3. Case study results
A case study comparing Doppler spectra and Ze from the 22nd January 2022 collected during TRIPEx-pol campaign (von Terzi et al. 2022) reveals a generally good agreement between observations and the reconstruction from the retrieved (micro-) physical properties. A closer look identifies areas of small discrepancies: the Doppler spectra shown Fig. 1 show a slight underestimation of the main peak (slightly too small sZe at ranges larger than approx. 3000m). While the increase of spectral width at approx. 3000m is captured by the retrieval, the second mode observed at heights between 2000m and 3000m is not represented correctly. The underlying representation of the PSD as a gamma distribution is not able to produce a second mode. A similarly good agreement can be seen when comparing several hours (shown in Fig. 2) of Ze observations and reconstructions.

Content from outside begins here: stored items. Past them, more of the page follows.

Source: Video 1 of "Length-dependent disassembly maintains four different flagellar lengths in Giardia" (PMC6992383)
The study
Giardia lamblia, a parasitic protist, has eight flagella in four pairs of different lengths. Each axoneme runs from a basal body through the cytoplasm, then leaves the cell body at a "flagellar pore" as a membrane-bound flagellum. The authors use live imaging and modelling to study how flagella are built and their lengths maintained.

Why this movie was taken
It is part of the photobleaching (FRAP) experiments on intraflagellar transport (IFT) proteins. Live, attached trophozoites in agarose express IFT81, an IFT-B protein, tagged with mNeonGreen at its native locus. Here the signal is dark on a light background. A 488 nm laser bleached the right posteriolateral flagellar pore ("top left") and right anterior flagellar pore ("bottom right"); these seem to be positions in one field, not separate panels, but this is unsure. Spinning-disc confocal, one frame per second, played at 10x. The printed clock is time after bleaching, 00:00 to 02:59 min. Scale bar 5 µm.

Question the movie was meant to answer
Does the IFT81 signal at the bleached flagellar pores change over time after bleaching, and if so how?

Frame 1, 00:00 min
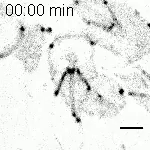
This attached trophozoite uses intraflagellar transport (IFT) to supply eight flagella. In other flagellates, kinesin-2 carries IFT trains, including IFT-B proteins such as IFT81, and their tubulin cargo to the tip, and dynein returns them. Those trains usually load near the basal body, where the flagellum leaves the cell. In Giardia a long, cytoplasmic axoneme separates basal body from exit, so the flagellar pore is a plausible loading site.

IFT81 is concentrated at the central basal-body region, along two diverging cytoplasmic axonemes, probably the posteriolateral pair, and in foci at their ends, which fit the pores. Paired foci at the front margin, joined by a faint arc, fit the anterior pores and axonemes. A weaker midline track ends in two posterior foci, probably the caudal pores. The membrane-bound flagella are barely visible, so most detectable IFT81 lies inside the cell or at its exits.

Bleaching destroys fluorescence, not protein, so recovery at a pore would mean unbleached IFT81 has arrived, whereas a lasting gap would mean a stable pool. Although the clock reads zero, no anterior or posteriolateral pore is clearly emptied; this frame probably precedes the visible bleach, and serves as a baseline with every pore loaded.

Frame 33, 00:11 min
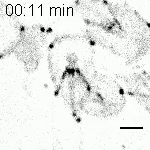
IFT81 has lost its fluorescence along a short middle stretch of one posteriolateral cytoplasmic axoneme, the one with no neighbour beside it. The track is continuous at 00:00 and broken at 00:01, while its partner stays continuous, so this is almost certainly the laser bleach, and the first frame is pre-bleach. The gap is about 1.3 µm wide, midway along an axoneme of about 5 µm, and its centre falls to roughly a tenth of its starting signal. The pore at that axoneme's end and both anterior pores persist. The stated pore targets therefore do not fit; the pattern matches the study's other IFT81 experiment, a bleach of the left posteriolateral cytoplasmic axoneme.

By 00:11 the gap has barely refilled. In Chlamydomonas, IFT trains move at 2–3 µm/s (PMC5662288) and would cross it in under a second. No bright train crosses at one frame per second, so most IFT81 here is probably bound or moving slowly, though sparse or dim trains could be missed.

A small IFT81 focus blinks on outside the flank, clearest at 00:02 and fainter at 00:05 and 00:11. It may be part of a flagellum entering focus.

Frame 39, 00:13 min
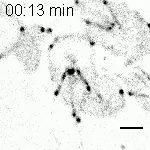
The bleached stretch of the posteriolateral axoneme is still largely empty of fluorescent IFT81. A faint track seems to link basal body and pore at 00:12 and 00:13, but the centre of the gap carries only about a fifth of its starting signal, little above its level at 00:11, and such second-to-second swings are within the flicker of a dim structure. A slow seepage of unbleached IFT81 from the flanking axoneme is possible; rapid refilling is not shown. This keeps slow exchange as the better reading, because fast trains carrying most of the IFT81 would have closed a gap this short at once.

Beyond the opposite pore, an IFT81-rich stretch fades over these two seconds while the pore stays bright. It could lie in this cell's membrane-bound flagellum or be a neighbouring cell's axoneme, and a small focal change would explain the fading in either case. No pore empties, so the pores themselves report nothing about exchange here.

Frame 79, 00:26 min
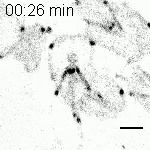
Unbleached IFT81 is slowly returning to the bleached stretch of the posteriolateral axoneme. Averaged over these 13 seconds the centre of the gap holds about 30% of its starting signal, up from about a tenth just after the bleach, and a thin track can be followed from basal body to pore in many frames. Meanwhile the unbleached axoneme next to the gap loses about a tenth of its signal relative to the partner axoneme. A gap that fills while its flanks dim is what diffusion or short-range movement along the axoneme would give, as bleached and unbleached IFT81 mix. No bright front crosses, so processive trains are not needed to explain it, though they are not excluded.

Both posteriolateral pores, both anterior pores and the caudal pores keep their IFT81 in place. The opposite posteriolateral pore looks weaker at 00:26, but only at that moment, which fits noise or focus as well as molecules joining and leaving.

Beyond that pore, the IFT81-rich patch weakens and returns at nearly the same spot, which argues against one train moving away.

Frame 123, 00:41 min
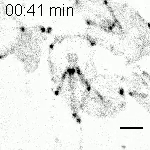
The cell makes little further headway in refilling the bleached axoneme during these 15 seconds. The centre of the gap averages about a quarter of its starting signal, no higher than before, and at 00:36 and again near 00:40 it looks almost empty. Exchange of IFT81 along this stretch is therefore slow, over tens of seconds rather than seconds, with wide frame-to-frame flicker on top. The pore at its end, the partner axoneme, both anterior pores and the caudal pores stay loaded. The opposite posteriolateral pore, weak at 00:26, is compact again at 00:41, so that dip did not persist.

Small IFT81 foci appear just outside the flank at 00:27 and from 00:31 to 00:33, then are gone by 00:36. They lie within about 1 µm of the focus seen in the first seconds, so a piece of external flagellum, perhaps a tip, that moves in and out of focus is likelier than passing trains. Faint traces behind the caudal pores probably mark external flagella, which carry far less detectable IFT81 than the pores.

The patch beyond the opposite pore lengthens into a streak inside the cytoplasmic haze of an adjacent cell, so a neighbour's axoneme is at least as likely as this cell's flagellum.

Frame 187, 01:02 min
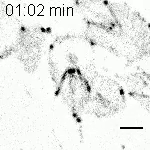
IFT81 creeps back into the bleached axoneme. Over these 21 seconds the centre of the gap averages a little over a third of its starting signal, up from about a quarter. Single frames exaggerate the change: the stretch looks nearly empty at 01:00 and like an almost unbroken track at 01:01 and 01:02, so the dense track at 01:02 is mostly flicker on a slow rise. The gap is still clearly paler than the axoneme on both sides, and the partner axoneme stays loaded. Recovery this slow and incomplete after a minute suggests that much of the IFT81 on the cytoplasmic axoneme is bound for long periods or spreads slowly. In Chlamydomonas, by contrast, the basal-body IFT pool recovers within about 3–10 s (PMC5451262).

The pores and the basal-body pool hold with only flicker, though the basal bodies are near display saturation and would hide modest changes.

A sparse, beaded trace behind the caudal pores comes and goes and is clearest at 01:02, probably IFT81 scattered on a caudal flagellum entering focus. The streak beyond the opposite pore stays separated from it and lies within the adjacent cell's haze, which favours that cell's axoneme.

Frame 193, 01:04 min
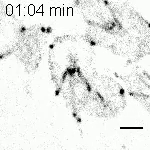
The partly refilled stretch of the bleached posteriolateral axoneme looks almost empty again for one frame: the track is faint but traceable at 01:03, and at 01:04 its middle nearly disappears while the pore at its end stays loaded. A standing axonemal pool is unlikely to detach and clear within a second. More probably this dim stretch slipped partly out of the thin confocal section, because other structures change with it: the basal-body cluster broadens, the midline track toward the caudal pores blurs, and the axoneme-like streak in the adjacent cell sharpens without moving.

The break returns in the same place because this stretch still holds only about a third of its starting fluorescence, so a slight loss of focus drops it below what can be seen. The dense track at 01:02 and the break at 01:04 are thus two extremes of flicker around a slow recovery, neither of them a change in IFT81 supply. The anterior, posteriolateral and caudal pores all keep their IFT81.

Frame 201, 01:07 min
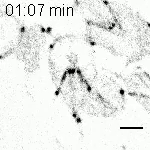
The bleached posteriolateral axoneme is linked to its pore again one second after the break at 01:04. It thins at 01:06 and remains narrow but traceable at 01:07. A new bleach is unlikely, because the stretch returns at once to the level it had before, about a third of its pre-bleach signal, which took a minute to reach the first time. More probably this part of the axoneme is dim because its IFT81 is only partly replaced, so small focal shifts open and close the apparent break. The adjacent cell's axoneme-like streak weakens and spreads out without moving, while the basal-body cluster resolves more cleanly, which fits a small change of focal plane.

A short IFT81-bearing rod beside the adjacent cell stays put through 01:06 and is almost gone by 01:07. Holding still, it is probably a piece of flagellum leaving focus, not a travelling train.

The anterior, posteriolateral and caudal pores all stay loaded with only flicker.

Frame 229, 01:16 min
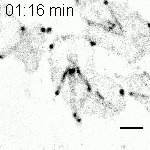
The cell keeps its IFT81 distribution essentially steady over these nine seconds. The bleached posteriolateral axoneme remains traceable from basal body to pore, but its middle is still at a little over a third of the starting signal and clearly paler than its flanks, while the partner stays evenly loaded. Recovery is therefore too slow to register in nine seconds, as expected if most of this IFT81 exchanges over tens of seconds or longer. The anterior and posteriolateral pores hold their foci, and the caudal pores look weaker at 01:11 and 01:16 but strong at 01:14, so that is flicker. A stable pore focus does not mean its molecules are static: IFT81 arriving and leaving at equal rates would look the same, and no pore has been emptied here to expose it.

The adjacent cell's axoneme-like streak strengthens and weakens repeatedly, while its end near this cell's pore stays in place. That again suits a fixed axoneme with changing focus or IFT81 occupancy, not one travelling train.

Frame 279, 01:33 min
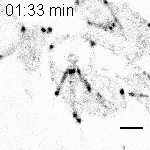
Unbleached IFT81 now fills the bleached gap unevenly. The edge facing the basal body has climbed to about two thirds of its starting signal, while the centre and the pore-facing edge stay at about 40%, so the pale zone narrows toward the pore. This fits a larger supply from the basal-body side, by diffusion from the denser stretch of axoneme there or by slow net movement toward the pore; a slight tilt that takes the pore-side half out of focus could exaggerate it. Total IFT81 fluorescence along this axoneme, measured against its partner, has changed little since just after the bleach, so most of the filling is redistribution along the axoneme with at most a modest supply from elsewhere.

The basal-body cluster, the partner axoneme and the caudal pores persist. The anterior pore on the bleached side is slightly weaker at 01:33 than earlier; a small loss of IFT81, bleaching by the imaging light and a small focal shift are all possible. The neighbours' prominent pore-like foci also stay in place, and none shows an emptying that could mark a pore bleach.

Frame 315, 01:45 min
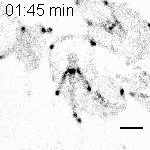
The bleached axoneme continues to regain IFT81: the centre of its gap averages nearly half of its starting signal over these 12 seconds, the most so far, and a thin pale notch on the pore side still marks the bleach. The stretch between gap and pore has meanwhile dimmed to about two thirds of where it began, while the partner has changed little since shortly after the bleach, which again fits bleached molecules mixing outward as unbleached ones move in. Both anterior pores carry strong foci at 01:45, but they rise and dip in between, so this is flicker. The caudal foci persist.

A nearly IFT81-free zone between the anterior arc and the basal bodies, with a faint round haze in its middle, also persists. It is probably the ventral disc, whose microtubule sheet would exclude most cytoplasm from this thin section, with the haze marking the disc's bare area. Its steady outline fits a cell that stays attached, so the slow filling of the axoneme is not caused by the cell moving.

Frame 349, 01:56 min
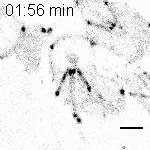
The bleached posteriolateral axoneme stays joined to its pore, with the centre of the gap still at a little under half its starting signal, so recovery has made no clear gain in these 11 seconds. The narrowed pale notch remains on the pore side. Having risen slowly for over a minute and a half, the gap may be nearing its limit, set by the bleached IFT81 that stays bound or remains mixed into this axoneme.

The anterior pore on the opposite side fluctuates: its focus is strong at 01:45, patchier through the following seconds, brighter again near 01:55 and a diffuse, weak patch at 01:56. Since its brightness does not fall steadily, this is not a measured loss of IFT81. The other anterior pore stays compact, so a local tilt or changing occupancy fits better than dimming of the whole cell.

The neighbour in front shows a track joining its basal bodies to a pore-like focus whose strength varies within its usual flicker.

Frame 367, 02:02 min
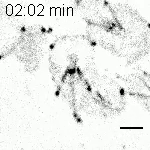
The anterior pore on the opposite side has its compact focus back: it is diffuse at 01:56, compact by 01:58 and, after some flicker, still compact at 02:02. A brief local tilt or normal fluctuation of a standing pool is therefore likelier than IFT81 leaving, and this is not bleach recovery.

The bleached posteriolateral axoneme thins again in its middle, to about a third of its starting signal averaged over these seconds, while its pore stays loaded. As at 01:04, the frame at 02:02 comes with a broader basal-body cluster and a sharper axoneme-like streak in the adjacent cell, which favours a small focal shift over IFT81 leaving. The partly refilled stretch is the dimmest part of the axoneme, so it shows such shifts first. The streak strengthens in place without advancing, as a fixed axoneme would.

The neighbour in front loses its compact pore-like focus while its basal-body cluster spreads, so focus is the likelier cause there too. The other pores keep their IFT81.

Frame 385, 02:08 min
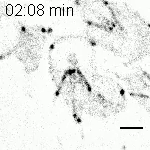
The bleached axoneme is traceable again through its middle, with the centre of the gap close to 40% of its starting signal and still paler than both flanks at 02:08. Over the same seconds, the adjacent cell's axoneme-like streak weakens in place, and the neighbour in front regains the compact pore-like focus it had lost. These coordinated reversals support a small focal shift as the cause of the thinning at 02:02, laid over a gap that has recovered only in part.

The anterior pore on the opposite side softens again after about 02:02 and is weaker and less compact at 02:08, while its partner stays compact. Having already dimmed and returned, it is more likely fluctuating, through local tilt or changing IFT81 occupancy, than steadily losing protein. The posteriolateral and caudal pores keep their foci. A sparse trace behind the caudal pores reappears, probably IFT81 on a caudal flagellum entering focus.

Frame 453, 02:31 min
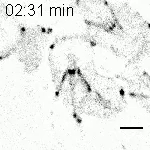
The cell holds the bleached axoneme at about 40% of its starting signal in the middle of the gap for these 23 seconds, with no further gain. About two minutes after the bleach, the mobile IFT81 appears largely mixed in, and what is missing probably reflects slowly exchanging molecules and bleached ones still on the axoneme. The partner axoneme, basal bodies and caudal pores stay loaded.

The anterior pore on the opposite side is strong at 02:16, then drops sharply at about 02:23 to 02:25 and settles about a tenth lower, a small, patchy cluster by 02:31, while its partner stays compact. The pore of the bleached axoneme and the opposite posteriolateral pore dim slightly at the same time. A shared dip at the cell's edge fits a small tilt better than IFT81 leaving one pore, since the basal bodies stay sharp. In a neighbour, one of two paired pore-like foci has been fading gradually relative to the other, by about a fifth since the start, through focus or loss of IFT81.

The small focus outside the flank returns at about 02:26 to 02:30. The adjacent cell's streak lengthens and fades in place.

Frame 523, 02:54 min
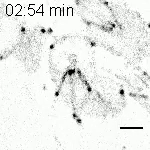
The bleached axoneme stays at its plateau, about 40% of its starting signal in the middle of the gap, and remains linked to its pore by a thin track. The anterior pore on the opposite side does not truly regain its earlier strength: its focus tightens in some frames, including 02:51 and 02:54, but its brightness stays about a tenth below its level before 02:23. The opposite posteriolateral pore stands out slightly better from its axoneme from about 02:42, a change near flicker. Local tilt or a small loss of IFT81 at the anterior pore both remain possible.

The IFT81-bearing focus just outside the flank is strong at 02:33 to 02:34 and is seen in most frames from 02:39 to 02:54, shifting by only about 1 µm. IFT trains in Chlamydomonas would travel tens of micrometres in that time (PMC5662288), so this is not a travelling train. It sits where a focus blinked in the first seconds and near those at 00:27 to 00:33, so it is probably a nearly fixed piece of flagellum, perhaps a tip where IFT81 gathers, moving in and out of focus; a stalled cluster or debris is possible.

No pore has shown an emptying, so turnover there remains unmeasured.

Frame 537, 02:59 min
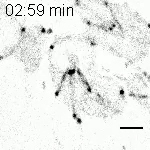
The cell ends the three minutes with the bleached axoneme still marked by a pale stretch, at about 40% of its starting signal in the middle of the gap, while its partner, the basal bodies and most pores remain loaded. IFT81 on this cytoplasmic axoneme therefore exchanges partly and slowly.

The anterior pore on the opposite side falls further and stays low for the last five seconds, about 30% below its opening level and the lowest sustained value of the movie, while its partner stays compact. Local tilt or loss of IFT81 could do this, and the movie ends before it resolves. In a neighbour, one of two paired pore-like foci is also at its weakest, more than a third below its opening level, after a gradual decline that its companion does not match.

The small IFT81 focus outside the flank persists faintly within about 1 µm of its earlier place, supporting a nearly stationary piece of flagellum over a fast train.

A stable distribution is compatible with constant IFT81 exchange at the pores. Because no pore here was emptied, these frames measure recovery on the axoneme, not at the pores.

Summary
This attached trophozoite kept IFT81 at the basal bodies, along both posteriolateral cytoplasmic axonemes and at the anterior, posteriolateral and caudal pores for three minutes; external flagella carried only sparse, intermittent signal. Between 00:00 and 00:01 the laser bleached a stretch about 1.3 µm wide in the middle of one posteriolateral cytoplasmic axoneme, leaving about a tenth of its signal at the centre. No pore was bleached in this field.

The gap refilled slowly and only in part. Its centre averaged about 30% of the starting signal at 00:14–00:26, a little over a third at 00:42–01:02, nearly half at 01:34–01:45 and about 40% from 02:09 to the end. The side facing the basal body filled most, and a narrow pale zone on the pore side persisted to 02:59. Apparent refilling or breaking within a second (00:12, 01:01–01:02, 01:04, 02:02) was flicker, at 01:04 and 02:02 with a small focal shift. One anterior pore fluctuated, weakened after 02:23 and was lowest at 02:55–02:59, through tilt or loss of IFT81.

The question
This movie does not test recovery at flagellar pores. It shows one bleach, on a posteriolateral cytoplasmic axoneme, which is what the legend of the companion IFT81 movie describes. The companion clip instead shows two pores emptied at once, in cells at the top left and bottom right of its field, so the two clips appear to be exchanged. In that clip the posteriolateral pore regained about a third and the anterior pore about half of its signal in two minutes, without correction for imaging loss and from one pore of each kind. Pore IFT81 therefore does exchange, gradually and incompletely over that time.

For the axoneme, unbleached IFT81 does return, over tens of seconds, reaching about half. Fast trains carrying most of the IFT81 would have closed the gap in seconds, since trains in Chlamydomonas move at 2–3 µm/s (PMC5662288). Slow diffusion or binding and release along the axoneme fits better. Sparse trains would be missed at one frame per second.

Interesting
1. As the gap filled, the axoneme beside it dimmed relative to the partner, and total signal along the bleached axoneme stayed nearly constant (00:01–02:00). IFT81 may move mainly along the cytoplasmic axoneme, with little exchange with the cytoplasm over this time. Confidence is moderate: it is one cell, and tilt could dim the pore side. Repeating the bleach in many cells, with the axoneme marked in a second colour, would test it.

2. The gap filled more from the basal-body side than from the pore side (01:17–01:45). This could be net movement toward the pore, or diffusion from the denser side. Confidence is low. Bleaching the same axoneme near its base and near its pore, at faster frame rates, would separate the two.

3. A focus outside the flank blinks at nearly one place (00:02, 00:27–00:33, 02:26–02:59). It may be a flagellar tip that gathers IFT81, as trains do at tips in Chlamydomonas (PMC5662288), or a stalled cluster or debris. Confidence is low. A membrane or axoneme label would distinguish them.

4. Future perspectives and goals
While the agreement between observations and the reconstructions is strikingly similar, the retrieval of particle properties from radar Doppler spectra is ill-posed and the retrieved properties might not be correct even though their forward simulations look promising. Therefore, the retrieval needs to be validated with e.g. in-situ measurements. Such observations are not available for the TRIPEx-pol campaign. We are currently looking into data collected during the BAECC campaign (Petäjä et al. 2016), which provides triple-frequency Doppler spectra alongside in-situ observations of ice particles close to the ground. Further, in a next step, the added value a third frequency provides for retrieving particle properties will be tested. Also, the best combinations of two frequencies (e.g. X-,W-band vs. Ka-,W-band vs. X-, Ka-Band) will be tested to provide a recommendation of dual-frequency setups if only two frequencies are feasible. In the far future, the possibility to move from a fixed description of the PSD (i.e. through assuming a gamma distribution) towards a binned PSD might be explored, to improve the retrieval in cases of multi-modal spectra.
References:
- Billault-Roux, A. C., Ghiggi, G., Jaffeux, L., Martini, A., Viltard, N., and A. Berne, 2023: Dual-frequency spectral radar retrieval of snowfall microphysics: a physics-driven deep-learning approach. Atmospheric Measurement Techniques, 16(4), 911-940.
- Garrett, T. J., Fallgatter, C., Shkurko, K., and D. Howlett, 2012: Fallspeed measurement and high-resolution multi-angle photography of hydrometeors in freefall. Atmospheric Measurement Techniques Discussions, 5(4), 4827-4850.
- Hogan, R. J., Honeyager, R., Tyynelä, J., and S. Kneifel, 2017: Calculating the millimetre-wave scattering phase function of snowflakes using the self-similar Rayleigh–Gans Approximation. Quarterly Journal of the Royal Meteorological Society, 143(703), 834-844.
- Petäjä, T., O’Connor, E. J., Moisseev, D., Sinclair, V. A., Manninen, A. J., Väänänen, R., Lerber, A. v., Thornton, J. A., Nicoll, K., Petersen, W., Chandrasekar, V., Smith, J. N., Winkler, P. M., Krüger, O., Hakola, H., Timonen, H., Brus, D., Laurila, T., Asmi, E., Riekkola, M.-L., Mon, L., Massoli, P., Engelmann, R., Komppula, M., Wang, J., Kuang, C., Bäck, J., Virtanen, A., Levula, J., Ritsche, M., and N. Hickmon, 2016: BAECC: A field campaign to elucidate the impact of biogenic aerosols on clouds and climate. Bulletin of the American Meteorological Society, 97(10), 1909-1928.
- Von Terzi, L., Dias Neto, J., Ori, D., Myagkov, A., and S. Kneifel, 2022: Ice microphysical processes in the dendritic growth layer: a statistical analysis combining multi-frequency and polarimetric Doppler cloud radar observations. Atmospheric Chemistry and Physics, 22(17), 11795-11821.